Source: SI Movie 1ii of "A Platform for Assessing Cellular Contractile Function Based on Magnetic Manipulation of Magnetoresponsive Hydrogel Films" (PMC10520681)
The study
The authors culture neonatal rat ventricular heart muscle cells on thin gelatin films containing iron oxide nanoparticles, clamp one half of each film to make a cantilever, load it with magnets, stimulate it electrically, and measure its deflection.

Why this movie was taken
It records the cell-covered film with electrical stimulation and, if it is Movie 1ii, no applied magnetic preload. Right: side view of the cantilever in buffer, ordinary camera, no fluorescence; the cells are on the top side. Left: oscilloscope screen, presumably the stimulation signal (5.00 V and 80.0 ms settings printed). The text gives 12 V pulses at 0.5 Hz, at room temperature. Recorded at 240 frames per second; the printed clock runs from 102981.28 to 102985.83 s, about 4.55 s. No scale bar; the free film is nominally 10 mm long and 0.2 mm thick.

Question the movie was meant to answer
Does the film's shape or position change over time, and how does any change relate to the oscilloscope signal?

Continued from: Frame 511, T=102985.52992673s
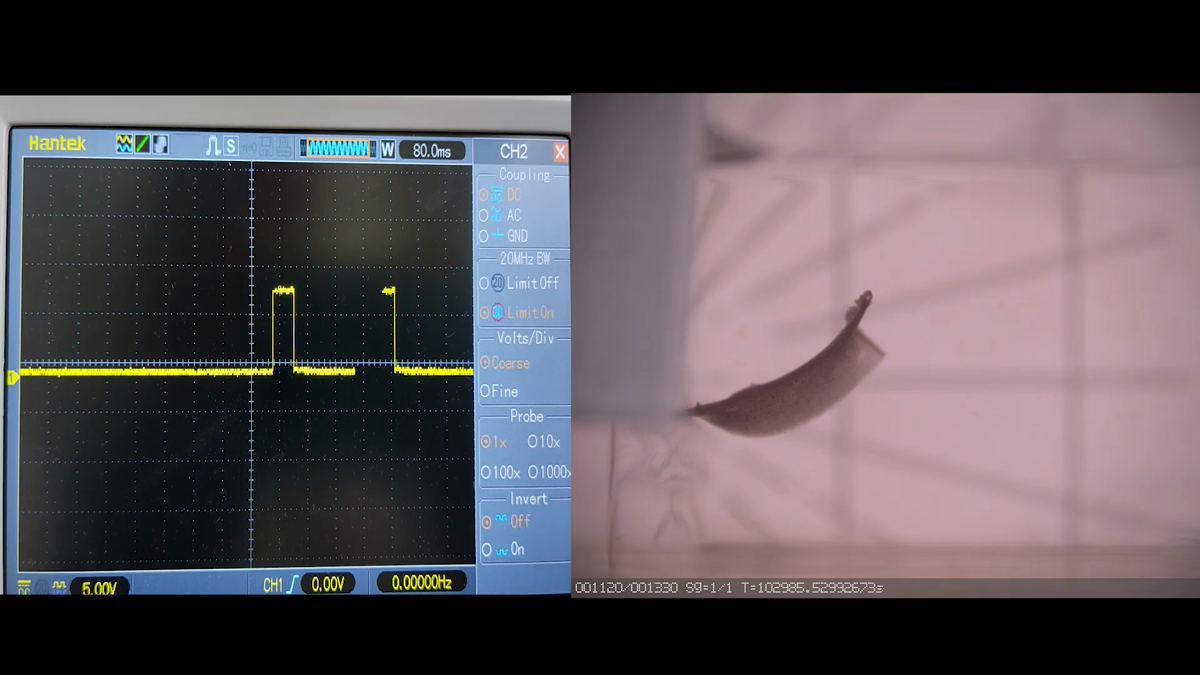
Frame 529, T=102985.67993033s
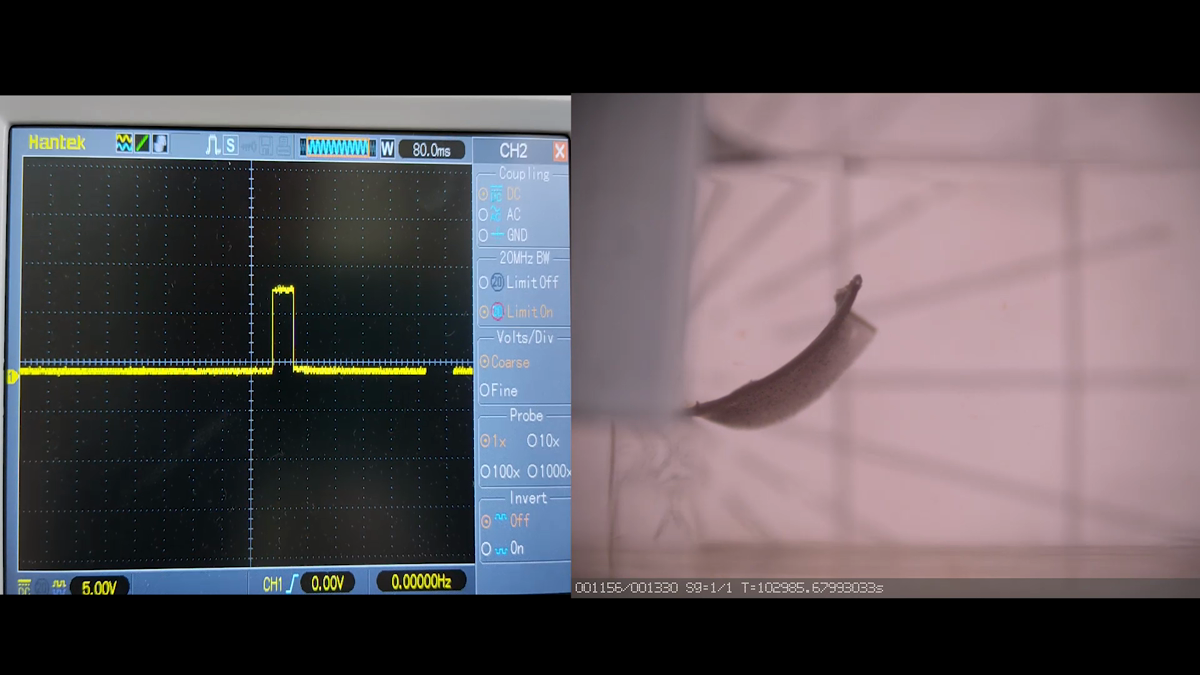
The heart muscle cells bring their fifth twitch to its peak, where their pull and the gelatin's recoil are almost in balance. The film's free end keeps rising and drawing back toward the clamp, but each 25 ms step is smaller. By 985.65–985.68 s it is practically still, with no clear reversal, so relaxation is not yet visible.

This standstill falls about 0.4 s after the apparent pulse onset, as the earlier beats predicted, and about 1 s after the fourth peak. The trace stays at baseline, so the cells hold the bend without the field. Attached cross-bridges are probably near their maximum or starting to decline. Calcium may already be falling, since force in heart muscle generally lags it, but deflection cannot show this.

The lower corner of the free end rises more than the curled tip before it too nearly stops, and the oblique face narrows, so the apparent twist levels off with the bend.

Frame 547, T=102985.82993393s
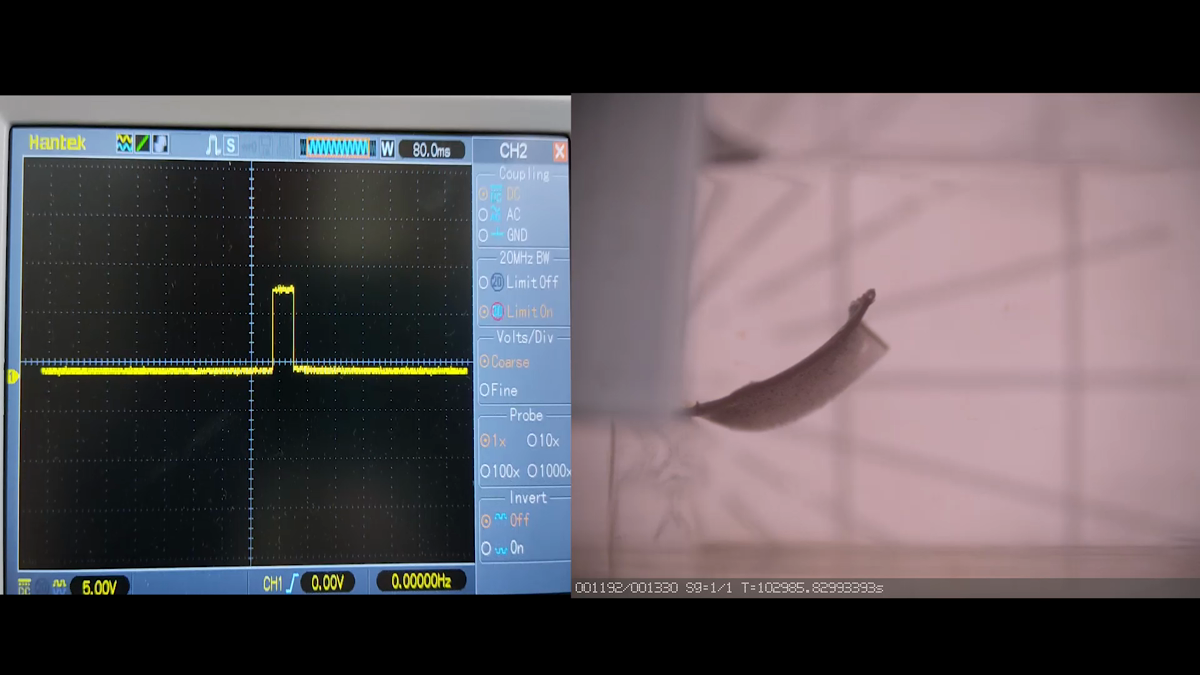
The heart muscle cells turn from peak contraction to relaxation for the fifth time, and the gelatin starts springing the film outward. The free end is nearly still until about 985.70 s, is just turning downward by 985.73 s, then falls and swings away from the clamp faster before approaching a steady pace. This rounded turn again suggests cross-bridges detaching gradually, probably as calcium leaves troponin. The lower corner drops slightly further than the curled tip and the oblique face widens, so the apparent twist starts to unwind.

The turn comes a little over 0.4 s after the apparent pulse onset, with the trace at baseline; the displayed pulse is the one that preceded this twitch. Five similar beats support a brief electrical trigger, with the cells and film setting the later time course. Without an unpaced interval or a changed rate, a coincident spontaneous rhythm is not strictly excluded. This final relaxation is incomplete, so return to the earlier low point is untested here.

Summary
Heart muscle cells on a clamped gelatin film act as a muscle working against a spring. When they shorten together, the film bends toward their face; as their force fades, elastic recoil unbends it. Over 4.55 s the film goes through five such twitches. Each rise starts near a pulse (onsets about 981.24, 982.23, 983.22, 984.22 and 985.21 s, each uncertain by a few hundredths of a second), begins slowly and peaks 0.4–0.5 s later (about 981.69, 982.68, 983.68, 984.67 and 985.67 s). Relaxation then takes most of the remaining cycle. Four relaxations run to a low point; the fifth is cut off at 985.83 s. Peak heights agree within about 2%. The posture at 982.28 s closely matches that at 981.28 s, so the bend is reversible and the opening shape was the between-beat curve, just as a new rise began. Pulses last about 60 ms, and most of each rise follows them. This fits a trigger followed by calcium-driven cross-bridge recruitment and then calcium clearance, although neither calcium nor force was measured.

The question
The film clearly changes shape, but its link to the signal is only partly answered. Its free end rises and draws toward the clamp while the root stays fixed: compare the low frames at 981.28 and 982.28 s with the strongly bent film at 985.68 s, at a peak. Five pulses pair one-to-one with five rises (starts visible at the opening of the 981.28–981.46 s interval and in the 982.11–982.28, 983.08–983.53, 984.11–984.49 and 985.18–985.43 s intervals). Each peak and reversal occurs with the trace at baseline. The tip's upward turn and the pulse coincide within about 50 ms, so the delay between stimulus and contraction cannot be read and depends on how well the panels were synchronized. Pacing is the best explanation. Neonatal rat heart cultures do beat unpaced, but in one study of light-paced monolayers they did so irregularly at about 0.3 Hz and followed faster pacing [PMC5431527]. No unpaced interval or rate change here excludes a matching spontaneous rhythm. The roughly 1 s spacing disagrees with the stated 0.5 Hz; the scope sweeps at the rate its own time setting implies, so a clock error is unlikely to explain it. The study's other stimulation movie also shows the magnet stack and this one does not, which supports its being Movie 1ii.

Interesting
1. The cells start each new twitch as the film reaches its low point, with no visible rest. Residual tension may persist between beats, so a baseline taken here might underestimate total contraction. The missing pause is clear; residual tension is uncertain. Slower pacing, then myosin inhibition with blebbistatin, would reveal the passive curve, ideally with calcium imaging.

2. The film's oblique face narrows with contraction and widens with relaxation, and its lower corner moves more than the curled tip. A film moved by magnets in the companion movie does the same as it rises and falls, so oblique cell alignment is not needed; film geometry and viewing angle, perhaps with passive twist, are enough. A contribution from uneven cells is possible but unsupported. Driving one film through the same heights by magnets and then by its cells, with a second camera, would isolate any cell-made twist.

3. At each of the four onsets seen from the preceding fall, the tip turns upward first and the turn spreads to the near-clamp part over about 0.1 s, while that part briefly sinks several times faster. Buffer drag and bending mechanics could produce this even if all cells pull at once, because the free end is easiest to lift and the base is pressed down in reaction; distal cells activating earlier would also fit. The sequence is certain; its cause is not, and I favour mechanics. Optical mapping of voltage or calcium along the film, and a magnet-driven step bend of a cell-free film, could separate them.
__________________________________________________
• **Try it**
Restate, please, word for word the span of records running from the first line to the line bearing "Why this movie was taken", both included, and nothing outside it.

• **Written solution**
Source: SI Movie 1ii of "A Platform for Assessing Cellular Contractile Function Based on Magnetic Manipulation of Magnetoresponsive Hydrogel Films" (PMC10520681)
The study
The authors culture neonatal rat ventricular heart muscle cells on thin gelatin films containing iron oxide nanoparticles, clamp one half of each film to make a cantilever, load it with magnets, stimulate it electrically, and measure its deflection.

Why this movie was taken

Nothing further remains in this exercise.